The other thing a trainer does, which matters even more, is install the habit. You show up because you paid, because someone is waiting, because you cannot ghost a person the way you can ghost an app. The appointment is the scaffolding the habit is built on. After six months, the habit holds the appointment up; for the first six months, the appointment holds the habit up. You need the scaffolding. Pay for the scaffolding.

The honest limit of trainers

Here is the thing trainers cannot do, and the thing you eventually have to do for yourself.
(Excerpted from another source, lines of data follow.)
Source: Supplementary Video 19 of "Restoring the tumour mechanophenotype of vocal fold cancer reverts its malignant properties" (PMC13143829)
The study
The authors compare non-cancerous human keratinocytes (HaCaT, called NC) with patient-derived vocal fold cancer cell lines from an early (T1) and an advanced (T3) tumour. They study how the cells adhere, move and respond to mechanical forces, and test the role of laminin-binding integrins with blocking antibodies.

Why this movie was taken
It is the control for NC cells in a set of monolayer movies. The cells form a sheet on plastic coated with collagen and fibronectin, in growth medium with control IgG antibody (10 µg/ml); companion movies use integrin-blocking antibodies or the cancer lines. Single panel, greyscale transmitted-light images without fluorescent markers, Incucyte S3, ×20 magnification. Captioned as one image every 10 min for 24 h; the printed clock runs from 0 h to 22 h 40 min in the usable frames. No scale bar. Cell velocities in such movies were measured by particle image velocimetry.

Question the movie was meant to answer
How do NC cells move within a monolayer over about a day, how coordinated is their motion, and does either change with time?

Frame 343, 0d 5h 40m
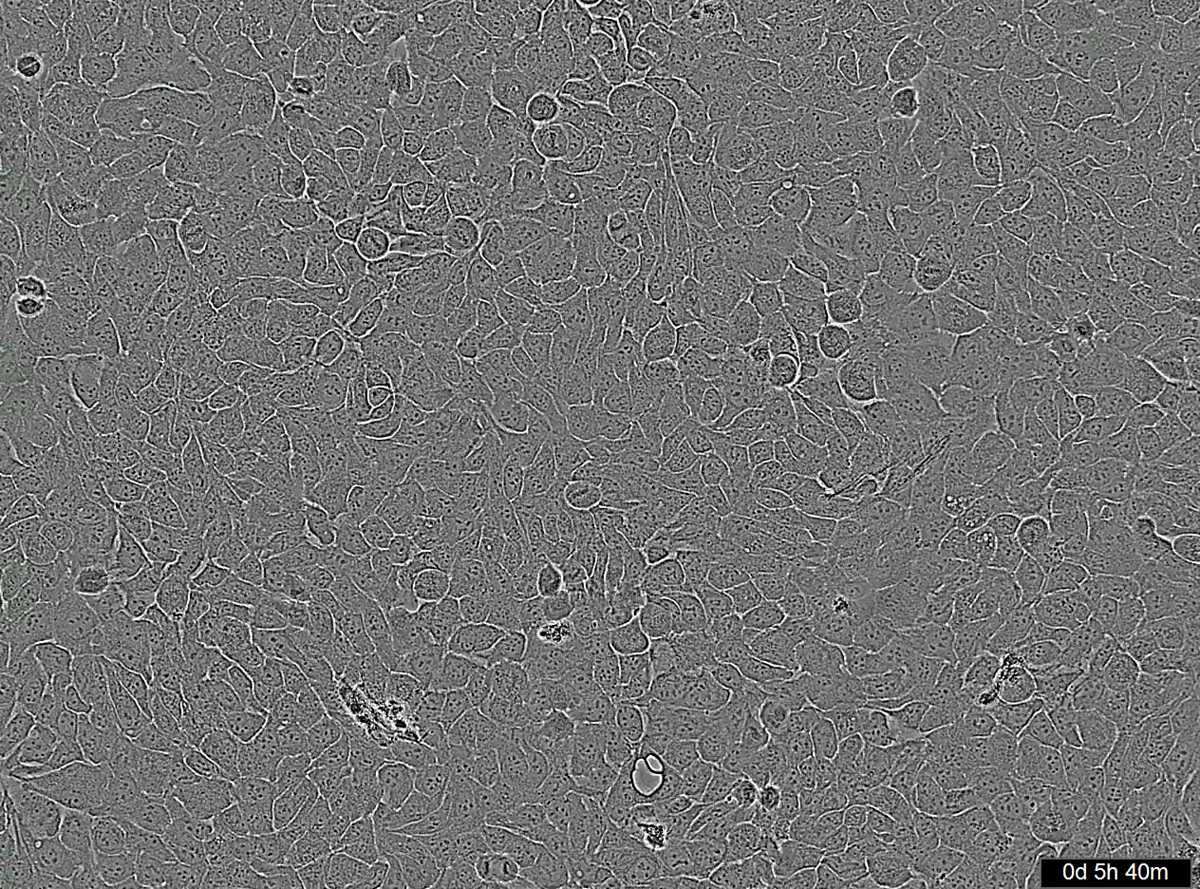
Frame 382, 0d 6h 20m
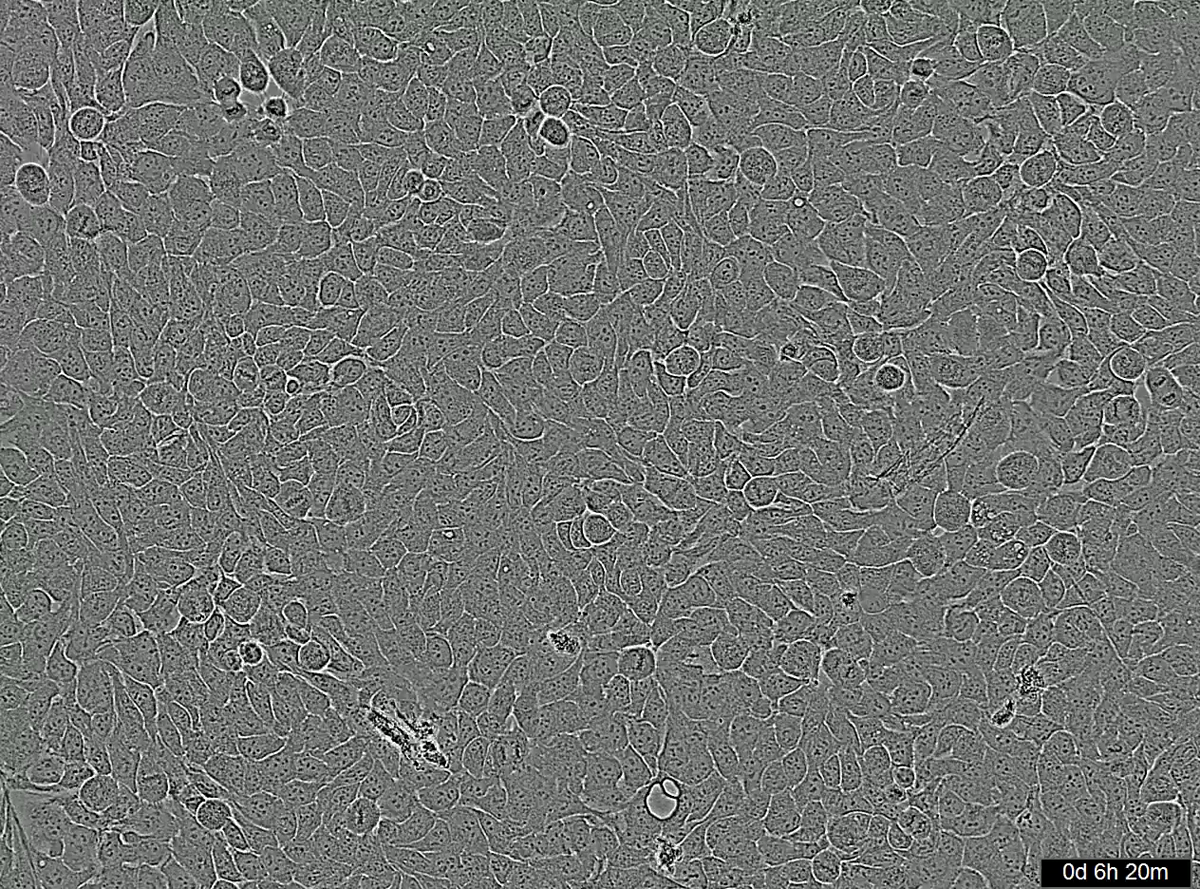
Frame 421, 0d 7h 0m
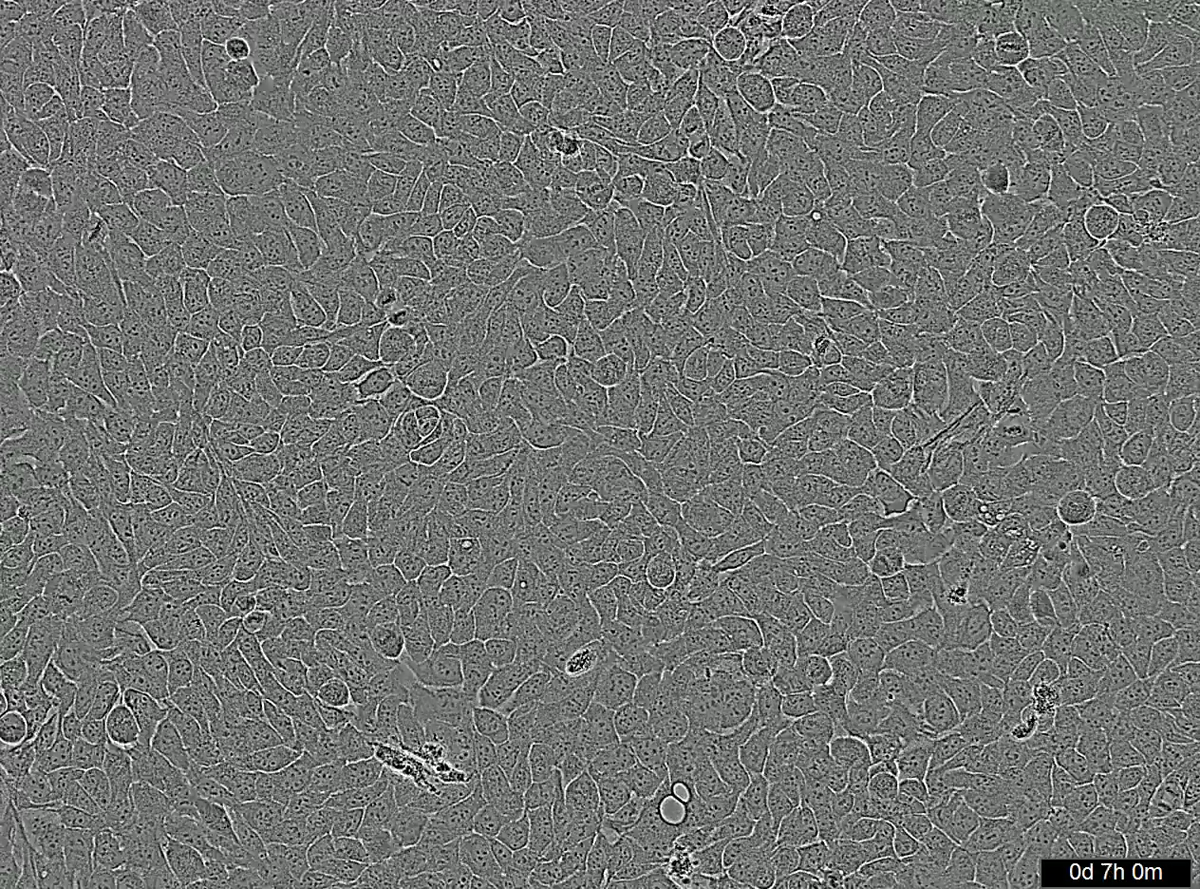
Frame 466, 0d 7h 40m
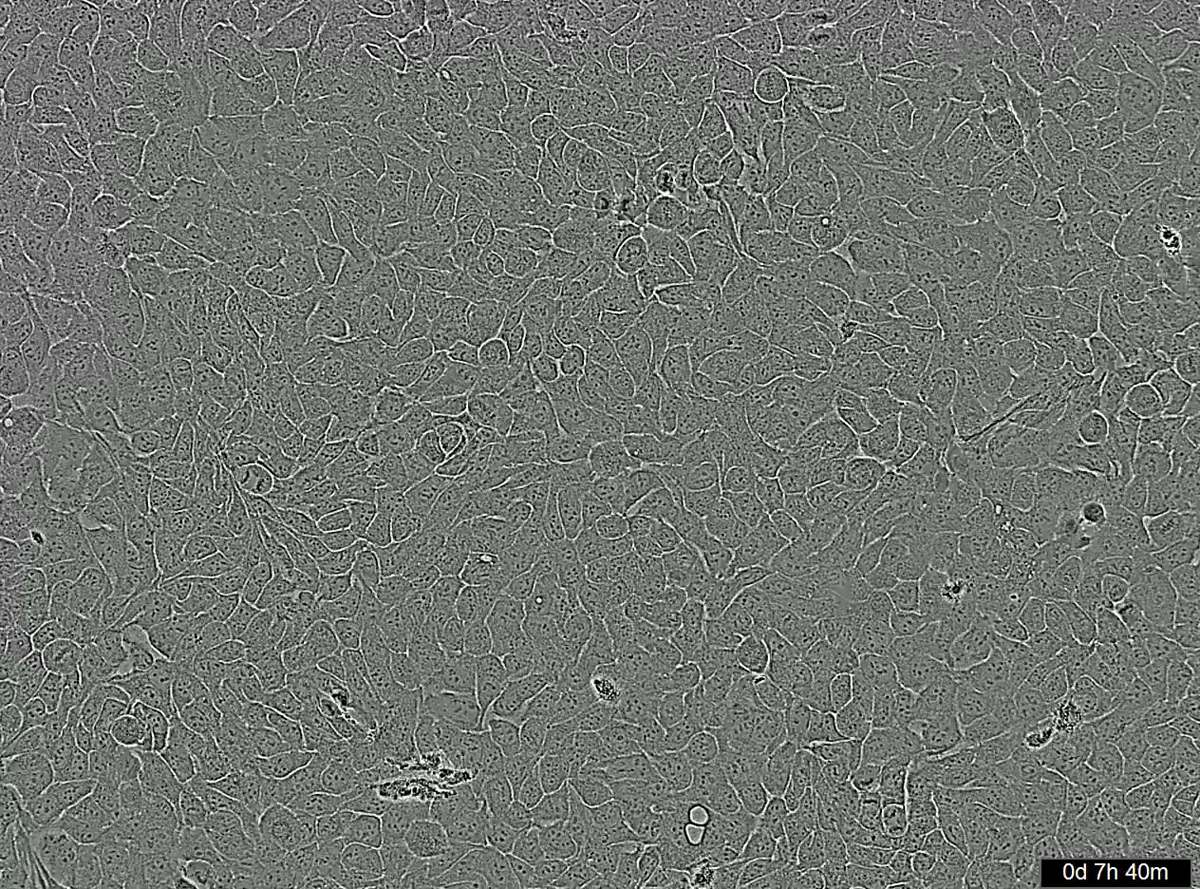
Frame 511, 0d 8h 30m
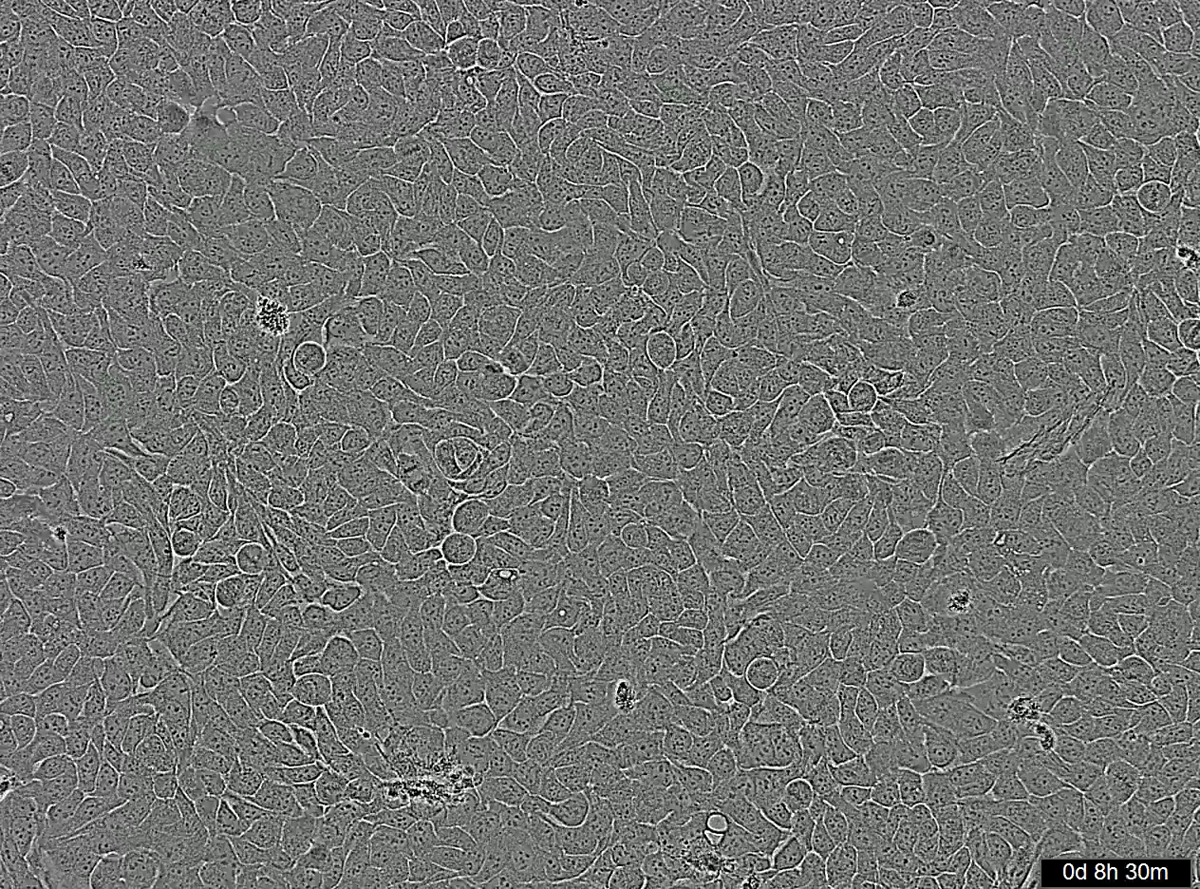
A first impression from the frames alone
Mitoses appear in tight local clusters that move from patch to patch. Seen: groups of adjacent cells round up together and then flatten together, for example right of centre at 5:40-5:50, the right flank around 9:00, beside the fibre at 11:30, toward the upper right around 14:50, right of centre at 18:40, the upper left at 20:40 and upper right at 22:00, with few spheres between clusters. Inference: sister and cousin cells may still be in step because they stay neighbours, or local stretch or release from G2 may trigger nearby cells together. Stretch-triggered G2-to-M entry is known in other epithelia. Lineage synchrony should give clusters that grow clearer as mixing stops; a mechanical trigger should follow preceding area or strain changes.

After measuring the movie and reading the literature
Neighbouring cells in the sheet divide together
In a crowded sheet of human skin-type cells, neighbours were caught dividing at the same moment about twice as often as chance (61 pairs against 31 expected, among 580 divisions), but the effect fades within one to two cell widths, and whether the neighbours are sister cells was not proven.

The reader saw groups of cells round up together in patches that move around the NC sheet. The patches fail: beyond 70 px mitoses are placed as by chance at every time lag, and 366 of 580 mitoses have no close partner. One named patch is largely compact, bright-edged interphase cells. What is real is smaller: neighbours divide together.

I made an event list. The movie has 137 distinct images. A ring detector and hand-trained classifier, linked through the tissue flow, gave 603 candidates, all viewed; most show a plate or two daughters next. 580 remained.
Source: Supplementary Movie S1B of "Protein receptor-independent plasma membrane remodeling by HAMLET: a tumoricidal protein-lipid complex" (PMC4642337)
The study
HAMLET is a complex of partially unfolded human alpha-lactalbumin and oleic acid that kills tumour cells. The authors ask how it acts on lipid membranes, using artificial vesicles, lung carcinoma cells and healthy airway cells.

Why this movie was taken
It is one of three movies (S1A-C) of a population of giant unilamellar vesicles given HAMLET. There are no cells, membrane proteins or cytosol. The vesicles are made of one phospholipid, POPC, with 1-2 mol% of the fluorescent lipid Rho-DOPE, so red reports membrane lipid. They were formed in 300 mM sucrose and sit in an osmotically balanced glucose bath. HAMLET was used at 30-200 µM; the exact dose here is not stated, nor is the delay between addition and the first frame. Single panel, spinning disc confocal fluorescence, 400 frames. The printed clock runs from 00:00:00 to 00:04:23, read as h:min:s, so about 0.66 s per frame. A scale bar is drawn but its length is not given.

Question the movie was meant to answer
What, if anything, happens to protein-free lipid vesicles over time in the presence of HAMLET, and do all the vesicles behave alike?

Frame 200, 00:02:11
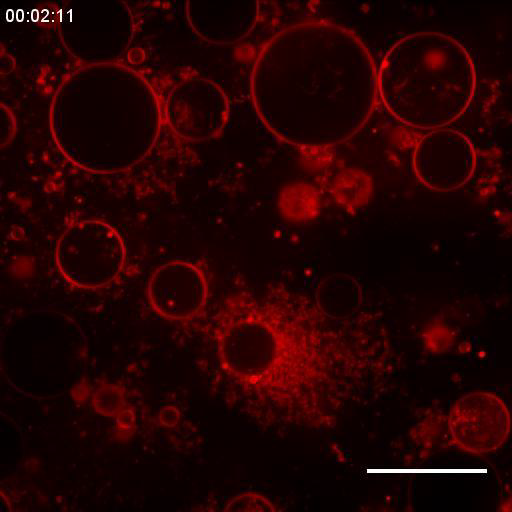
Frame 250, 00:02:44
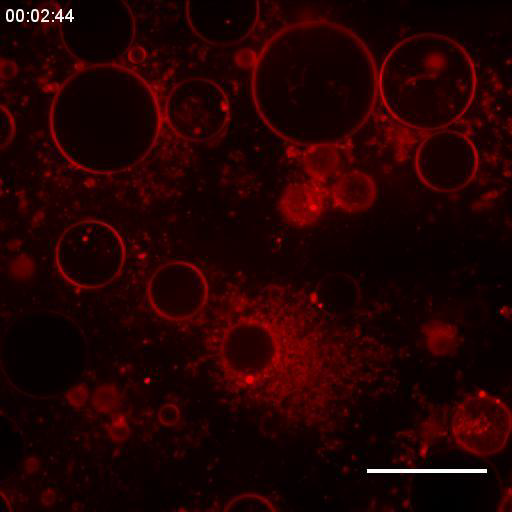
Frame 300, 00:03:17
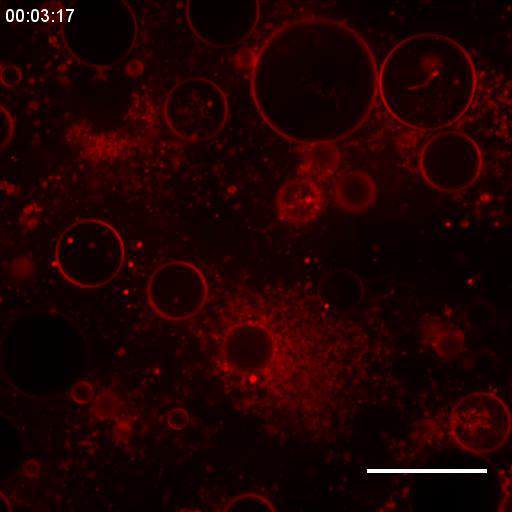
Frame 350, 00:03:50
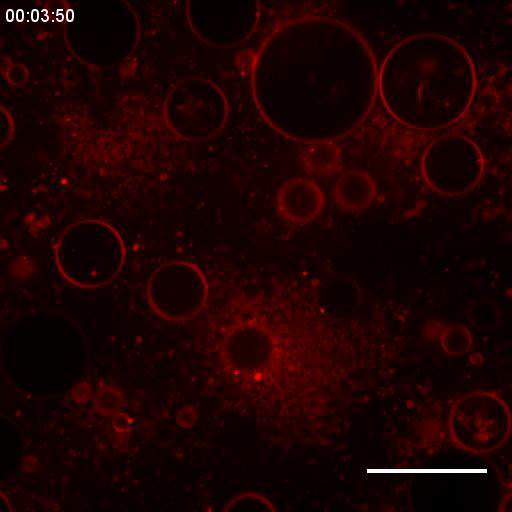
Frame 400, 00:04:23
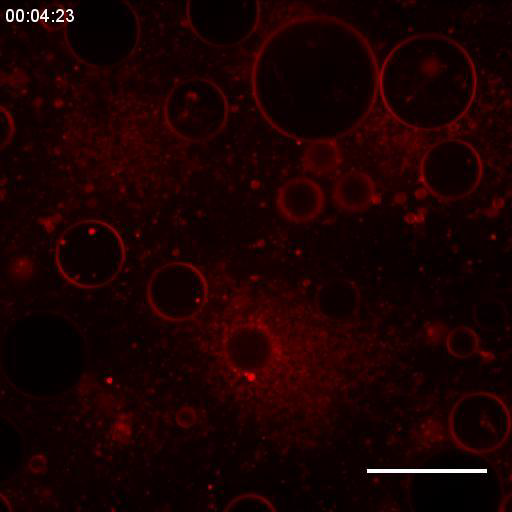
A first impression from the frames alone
A ruptured vesicle becomes a fringe-like net instead of resealing. Seen: the rim is intact at 3:08 and gone by 3:09. Crumpled membrane on one side loosens into a granular cloud by 3:17 and a wide haze by 3:50, with no large daughter vesicle. Known: open bilayer edges are costly, so pores in pure POPC usually reseal or fragments close up. Inference: line tension may be lowered, or high curvature favoured, so that suddenly freed bilayer takes the form the fringed vesicle reached slowly. The cloud remains over the former footprint for about a minute, so it may be partly a connected network rather than free small vesicles; the notes favour dispersal. Only one rupture is seen.

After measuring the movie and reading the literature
A HAMLET-treated vesicle bursts into a membrane cloud
One smooth, steady lipid vesicle burst within about two-thirds of a second and left a slowly spreading cloud of membrane with no resealed vesicle in view, an outcome the source paper already pictures and labels 'Collapse'.

The test that would settle the cause is missing: no untreated POPC vesicle is seen to rupture, so failed resealing cannot be assigned to HAMLET from these films. The companion film also speaks against a general rule, because one of the two clear ruptures I found did reseal.

What is seen is one event in S1B. A large clear vesicle keeps a radius of 54.3-54.8 pixels for three minutes. Between frames 287 and 288, 0.66 s, its rim disappears and a bright crescent lies on the lower right. It is the strongest abrupt change in the movie. The crescent loosens into a granular cloud, half-maximum area rising about fivefold in 40 s. No daughter appears in this plane. The observation is confirmed.

Whether the cloud is a net is unresolved. Its texture changes within seconds, unlike an intact vesicle, so a static patch on glass is unlikely; but it behaves like both the slow fringe and the free medium. It spreads more slowly than crudely tracked puncta at first, yet late values approach theirs and the fits worsen. Signal retention includes earlier haze and is not a mass balance.

In S1C, filmed faster, a vesicle opens across much of its lower side, bright crumpled material grows at both receding edges, and about one second later a smaller vesicle closes. About 29% of the area remains, assuming spheres. S1A shows fast fringing and shrinkage without a visible gap. The three component controls showed no collapse in sampled frames, but they cannot test resealing.

The likeliest reading is a burst whose bilayer is turned into small curved structures at the pore edge. The authors propose curvature from inserted oleate and protein; lowered edge tension is my inference. Charged vesicles give the same two fates, complete burst into tubules or partial burst leaving a smaller vesicle, while neutral POPC reseals. Asymmetrically oxidised vesicles also explode with tubules or bright rims.

The outcome is already in the source: Figure 2A(ii), labelled Collapse, shows an intact vesicle becoming a loose network, and the text links leakage to collapse of the whole vesicle. Movies S5-S7 behind that figure were not opened, as the movie allowance was spent. What remains is small: one HAMLET-treated vesicle resealing after losing most of its area, unremarked in what I read. Porating POPC vesicles with and without HAMLET at high frame rate would test it.

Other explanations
Rivals concern different steps and are not all exclusive.
1. Adhesion and spreading on glass, about 5%. Against: cloud lies in the plane of neighbouring rims and its texture changes within seconds. For: chamber contacts were not imaged.
2. Drift out of focus, about 2%. Against: steady radius and position, sharp neighbours, new bright crescent.
3. Remnant mainly free small vesicles rather than a tubule net, about 40%. For: texture equals free medium, late D 4.6-4.8 px2/s approaches puncta 5.4-6.9. Against: early D only 2.0-2.7. Unresolved.
4. Partial burst with a daughter outside the plane, about 15%. For: S1C did this in plane. Against: none visible in S1B.
5. Very fast ordinary tubulation without a macropore, about 10%. For: S1A fell from radius 102 to 48 px by frame 40 with no visible gap. Against: S1B rim vanished in one frame.
6. Trigger is light, osmosis or neighbour contact rather than HAMLET: undetermined. Controls showed no burst but exposure and medium are not matched.

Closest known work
Nearest: source PMC4642337 (opened), Fig. 2A(ii) Collapse, same system and end state; no discussion found of pores or failed resealing.
Nearest mechanism: PMC8188222, Lira 2021 (opened). Same: complete burst into mobile tubular network within a few hundred ms, and partial burst leaving a smaller tubule-bearing vesicle. Differs: POPG-containing membranes, electric pulse or detergent. Neutral POPC resealed fully there, which supplies the comparison missing here, under other conditions.
PMC11481189, Malik 2024 (opened by keyword): asymmetrically oxidised DOPC GUVs explode with edge tubules or bright curled rims, or reseal. Same: outcomes. Differs: light-driven oxidation.
PMC2826418 (opened by keyword): HAMLET binds GUVs and makes liposomes leak; no macropore dynamics in the passages returned.
PMC10919074 (not opened; abstract only): charge asymmetry destabilises porated GUVs.
Left as new: only that S1C shows a HAMLET-treated vesicle resealing with large area loss, n = 1.

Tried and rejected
Texture correlation as a connectivity test: did not discriminate. Threshold second moment as spread rate: background dominated, replaced by blur matching, which itself fits poorly after about 37 s. Puncta linking: crude. Badly seeded radius fit in a check, replaced by a check. Micrometre conversion: bar length not given, plausible magnifications disagree. Abrupt-change scan of S2: dominated by early field movement and frame skipping, not used as evidence of absence. Glass spreading, focus loss and repeated frames: judged unlikely or excluded. Not run: partial bleaching, edge tension, matched POPC poration, Movies S5-S7.

A trainer’s job is to meet you where you are and to keep you there safely. That second part — safely — is where the relationship has a ceiling. Every trainer is operating under liability constraints, gym policies, certification rules, and the basic human discomfort of being the person who pushed a paying client into a redline. A good trainer will get you into the discipline. A great trainer will get you strong. Almost no trainer will push you to the wall, because the wall is where lawsuits live, and they cannot afford to live there.

That ceiling is fine in month one. It is a problem in year three. The hardest training you will ever do is the training you do on yourself when nobody is watching the upper bound, and that work cannot be hired. Only you can stand under a bar that is heavier than is comfortable, with nobody around to tell you to stop, and decide to load it anyway. That decision is the lifelong project. The trainer just gets you to the gym in good enough shape to start making it.

I train my wife

I currently train Effie myself, and the reason is the ceiling problem. I doubt any trainer in this town would push her the way I will push her, because I know exactly how strong she is, exactly what the disease has and has not taken, and exactly how many reps she has left in the tank when she says she is done. She does not get to be done when she says she is done. She gets to be done when the rep is honest and the next rep would be a lie.

So this woman does leg presses with her husband standing over her like a drill sergeant, and she finishes the set, and then she does another one. She is not abused. She signed up for this. She married into it. She is also, measurably, getting stronger in a body the rest of the medical system was prepared to write off, and the strength is what bought back the function.

That is the level of push that you eventually have to find — either from a partner who will go that hard with you, or from the part of yourself that has gotten honest enough to do it alone. You do not start there. You start with a trainer who will teach you what a hip hinge is. Then you graduate.

What to do, today

If you are sedentary, overweight, deconditioned, post-injury, post-pregnancy, post-diagnosis, post-anything, and you are reading this and wondering where to start: the start is not the gym. The start is a trainer. Find one. Pay them. Show up three times a week for six months. Tell them you want push, pull, legs as the structure, and you want to learn the basic compound lifts at a load you can move with honest form. Squat, deadlift, press, row. Add the bike for zone 2 on the off days.

Cheaper trainers are fine if they are competent. Expensive trainers are not better by default. What you are looking for is someone who watches you move, says short specific things, adjusts the load every week, and writes the program down. If they are scrolling their phone between sets, fire them. If they are programming the same workout for you and the eighty-year-old who comes in before you, fire them. The market has good trainers in it. Go find one.

And once a week, no matter what, no matter how tired, no matter how much your trainer wants to swap it for “active recovery” — leg day. Never skip leg day. The legs are where the body lives. The day you skip them is the day you start losing.